Проект "Стокгольмский синдром" | страница 11
— Ты рано, — с порога заявляет подруга, сама вся при всем параде.
— Выполнила свою часть и, вуаля, я тут, — улыбаюсь, когда прохожу мимо нее. — Я буду готова через десять минут, — подмигиваю, предвкушая нашу вылазку. Ирина рассмеялась, но согласно кивнула, затем продолжила наносить косметику на лицо, завершая финальные штрихи помадой алого цвета. Поднявшись на второй этаж, быстро приняла душ, смывая с себя трудный день. Я все еще ощущаю дискомфорт в животе, хотя во время танца боль притихла, и совершенно позабыв о ней, бежала домой, но сейчас, будто снова нарастает. Порывшись в аптечке, приняла пару таблеток обезболивающих, надела джинсы и простую майку.
— Ты серьезно? — Ирина скептически уставилась на меня. А я оглянулась, не понимая в чем дело. — А в твоем гардеробе платья не водятся? Ну это совсем не смешно, Оль, — чуть ли не с досадой говорит, а я только ухмыляюсь и отрицательно машу головой.
— Никаких платьев, — отчетливо проговариваю, — и так сойдет. — Раздается сигнал машины, оповещая нас о прибытии такси.
— Ладно, — Ира озорно хлопает в ладоши, лукаво кривит губы в улыбке. — Идем, — подхватывает меня за руку, и мы обе мчимся на выход.

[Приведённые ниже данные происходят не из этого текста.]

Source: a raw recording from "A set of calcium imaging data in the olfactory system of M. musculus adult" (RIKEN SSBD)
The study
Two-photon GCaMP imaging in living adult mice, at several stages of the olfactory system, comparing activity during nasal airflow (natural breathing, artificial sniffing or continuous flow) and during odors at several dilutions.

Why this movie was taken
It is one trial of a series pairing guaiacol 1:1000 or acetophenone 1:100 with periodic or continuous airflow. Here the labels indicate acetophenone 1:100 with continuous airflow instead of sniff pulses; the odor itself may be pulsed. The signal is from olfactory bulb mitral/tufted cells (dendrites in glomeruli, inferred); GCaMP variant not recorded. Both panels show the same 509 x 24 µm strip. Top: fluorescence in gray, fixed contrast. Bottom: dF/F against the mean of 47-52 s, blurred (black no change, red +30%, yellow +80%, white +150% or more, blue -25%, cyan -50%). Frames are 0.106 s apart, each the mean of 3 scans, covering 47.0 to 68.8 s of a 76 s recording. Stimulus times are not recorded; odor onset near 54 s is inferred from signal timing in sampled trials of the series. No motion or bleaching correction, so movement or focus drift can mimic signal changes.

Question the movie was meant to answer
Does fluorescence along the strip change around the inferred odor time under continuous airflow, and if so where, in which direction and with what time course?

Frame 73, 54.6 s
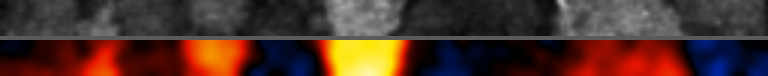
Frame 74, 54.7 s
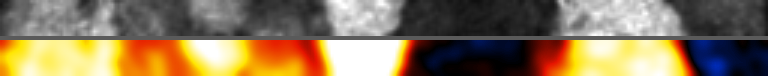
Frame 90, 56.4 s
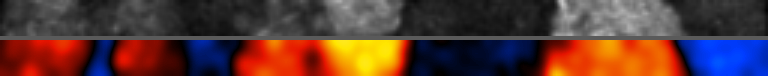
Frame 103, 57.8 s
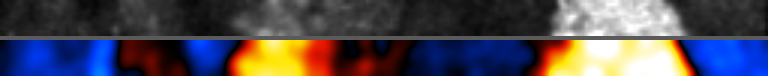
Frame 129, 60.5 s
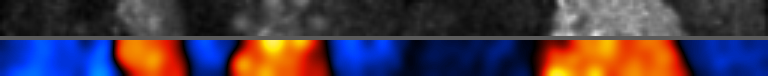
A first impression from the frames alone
The glomerulus that is brightest at rest loses its extra brightness after the odor, suggesting that much of its resting signal was tonic calcium. Seen: before the odor this glomerulus is clearly brighter than all its neighbours. From about 61.3 s to the end its raw fluorescence falls to about the level of the tissue beyond it, or below, so the resting ranking is lost. The sharp edge stays bright in place and the region beyond keeps or regains its brightness. Inference: denser indicator alone cannot explain the resting brightness, because expression cannot change in a second. A 30-40% loss lasting 8 s implies that a large share of resting fluorescence came from tonic calcium, possibly from airflow-driven or spontaneous firing that the odor episode switched off. This bears on the question left open in note 0. It also means that dF/F undershoot depth may report how much tonic activity each glomerulus had, rather than how strongly it is inhibited.

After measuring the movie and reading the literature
Glomerulus's resting glow is mostly switchable activity
In one mouse, the olfactory bulb glomerulus that glows brightest at rest lost well over a third of its glow, and about three quarters of its flicker, for at least 7 s after acetophenone in steady airflow (2 of 2 movies), so much of that glow was probably ongoing activity rather than extra dye.

The deciding tests cannot be run here: there is no calcium-insensitive channel, no receptor-axon recording, no airflow-free trial. What follows is one field of one animal, six movies.

A resting picture of the olfactory bulb shows glomeruli of unequal brightness: unequal indicator or unequal activity. Glomerulus H gives an informal test. Before acetophenone in steady air it is 1.3 times as bright as the tissue beyond it; from 61.5 s it is 0.62 times as bright and stays so to the end. This repeats in movie 18, so 2 of 2. H keeps 40% of rest in display units; dF/F with detector offset left in says a loss of 36-40%. Its flicker falls to 0.26 and 0.21 of rest, more than its brightness does; F and A behave likewise, C and E do not.

Focus change is unlikely for H. There is no lateral shift, neighbors keep fine texture (r 0.92-0.96), and movie 18 starts with H bright. The 'sharp edge' dims by itself and suggests slow drift.

Could processing create it? The three-scan averages, blur and fixed contrast act equally on all trials, and the effect is in gray and dF/F, so no. The unknown black level does change percentages, and the excerpt ends before recovery, so full recovery is inferred from the next file.

The best control is the other odor. After guaiacol, which barely excites H, H brightens to 1.16-1.27 (3 of 3), while A and F, excited by both odors, dim in 6 of 6. A large part of the resting light in these glomeruli is therefore probably calcium from ongoing activity. The cause of its loss, adaptation or inhibition, is untested.

Does undershoot depth report resting activity? Weakly. On dF/F, brighter domains undershoot more in movie 18 (rho -0.73) and perhaps 17 (-0.57), not in the other four; on gray ratios in none. Peak odor response relates more consistently (rho -0.53 to -0.97, p < 0.05 in 4 of 6), mean response hardly.

A lead remains. With periodic air (movie 20, n = 1) H is pulsing again within about 2 s of odor offset while A and F stay dim. But its late odor response was weaker there and its troughs stay near rest, so a smaller aftereffect may suffice.

The principle is known: basal glomerular activity is unequal and partly airflow-driven (PMC13116878), and GCaMP suppression depends on baseline (PMC6597857). New is only the single-trial collapse and its odor and airflow dependence. The source paper could not be read.

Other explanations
1. Focus shift or movement (about 0.04 for H): against, neighbors' texture is preserved, the fall is odor-specific and H is bright again in movie 18. Slow axial drift may explain the edge line, which fades across files.
2. Bleaching (about 0.02): against, H is restored in the next file and rises after guaiacol.
3. Display scaling, averaging or excerpting (about 0.02): see full report; affects only the percentage.
4. Inhibition within or between glomeruli as the cause of the silence (about 0.35; compatible with tonic calcium): in movie 20 H pulses to 0.40 by 61.8-62.4 s and later to 0.48, against about 0.39 before, which argues against strong inhibition, but under another airflow mode.
5. Receptor adaptation, hyperpolarization or residual odor block (about 0.5): fits the relation to peak odor response; untested.
6. Airflow stops after the odor in continuous trials (about 0.08): H rises and fluctuates after guaiacol under the same label (movies 21, 22), against it; no airflow trace.
7. Active calcium extrusion below usual rest, or indicator nonlinearity (about 0.12): not excluded; either could exaggerate the lost brightness or flicker.

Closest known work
Nearest: PMC13116878 (opened; Fink et al. 2026): awake mice, ratiometric Twitch-2B; glomeruli differ stably in basal calcium, lowered by TTX, OSN ablation, nostril plugging, anesthesia and cholinergic block. Same: unequal resting signal reflects tonic, partly airflow-driven activity. Left as new here: a within-trial collapse of resting brightness after an odor, and its difference between odors and airflow modes in one field.
PMC6597857 (opened): detectability of GCaMP suppression in mitral/tufted cells depends on baseline activity, which already states the general form of the first reader's dF/F caution. Differs: inhalation-linked suppression in single cells.
PMC8059884 (opened): suppressive mitral/tufted calcium responses usually accompanied by reduced glutamate input. Differs: not about resting brightness after odor.
PMC3610170 (opened): GCaMP2 resting fluorescence higher awake than anesthetized, attributed to spontaneous activity.
PMC4585128 (opened): glomerular habituation traced to reduced peripheral input; measures later responses, not resting level.
PMC3578271 (opened): inhibited and OFF juxtaglomerular cells; no spontaneous glomerular transients with synthetic dye under anesthesia, which goes against general tonic glomerular signals in that state.
PMC11908152 (opened): suppression of mitral/tufted glomeruli during odor.

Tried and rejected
My first version said resting brightness never predicts undershoot; repeating the test on dF/F showed a relation in movie 18 and a trend in 17, so that is withdrawn. Constant bright edge as a focus reference: rejected, it dims itself. Lateral motion, duplicated frames, bleaching as causes for H: rejected. A 0.6 s rhythm before odor in the continuous movies: absent (power share 0.03-0.18 in H against 0.94-0.95 in periodic movies), so airflow labels look right, while the odor response pulses in both. First script failed on a missing module. Ten searches found no report of this odor-by-airflow difference.

В Париже много красивых и замечательных мест, но ночью город оживает, словно птица феникс возрождается из пепла. В основном молодежь спешит занять злачные места в популярных клубах, в один из которых меня везет Ирина, строго держа это в тайне. В машине звучит песня, и слова на французском языке льются с любовью. Певец признается в своих чувствах к девушке, воспевая о вечной и неразлучной судьбе, уготованной для них двоих. И мне становится тоскливо, несмотря на смех подруги над какой-то шуткой, сказанной минутой ранее и пролетевшей мимо моих ушей. Скучаю по Леониду. Каждый раз, когда он уезжает за пределы города, мне кажется, будто отрывают часть меня. Я достаю из сумочки телефон, прокручивая контакты и останавливаясь на номере мужа, замираю. Позвонить не решаюсь, побоявшись, вдруг Леонид сейчас на одном из приемов с пациентом. Пусть он всегда ставит на беззвучно, но это может сбить его с мысли, или начнет волноваться, и это скажется на результатах его работы. Для Островского работа является неотъемлемой частью, помогая психически больным людям адаптироваться к реальному миру, который для них представляется жутким лабиринтом. Но сам Лёня уверен, что невозможно вытащить того, кто сам порой себя вгоняет в рамки, и потом представляет угрозу для остальных. Каждый пациент со своей историей жизни, и углубляясь в нее, мужу тяжело сказать человеку, что он безнадежен, а так, по крайней мере, дарит иллюзию, ради которой больные верят в лучшее.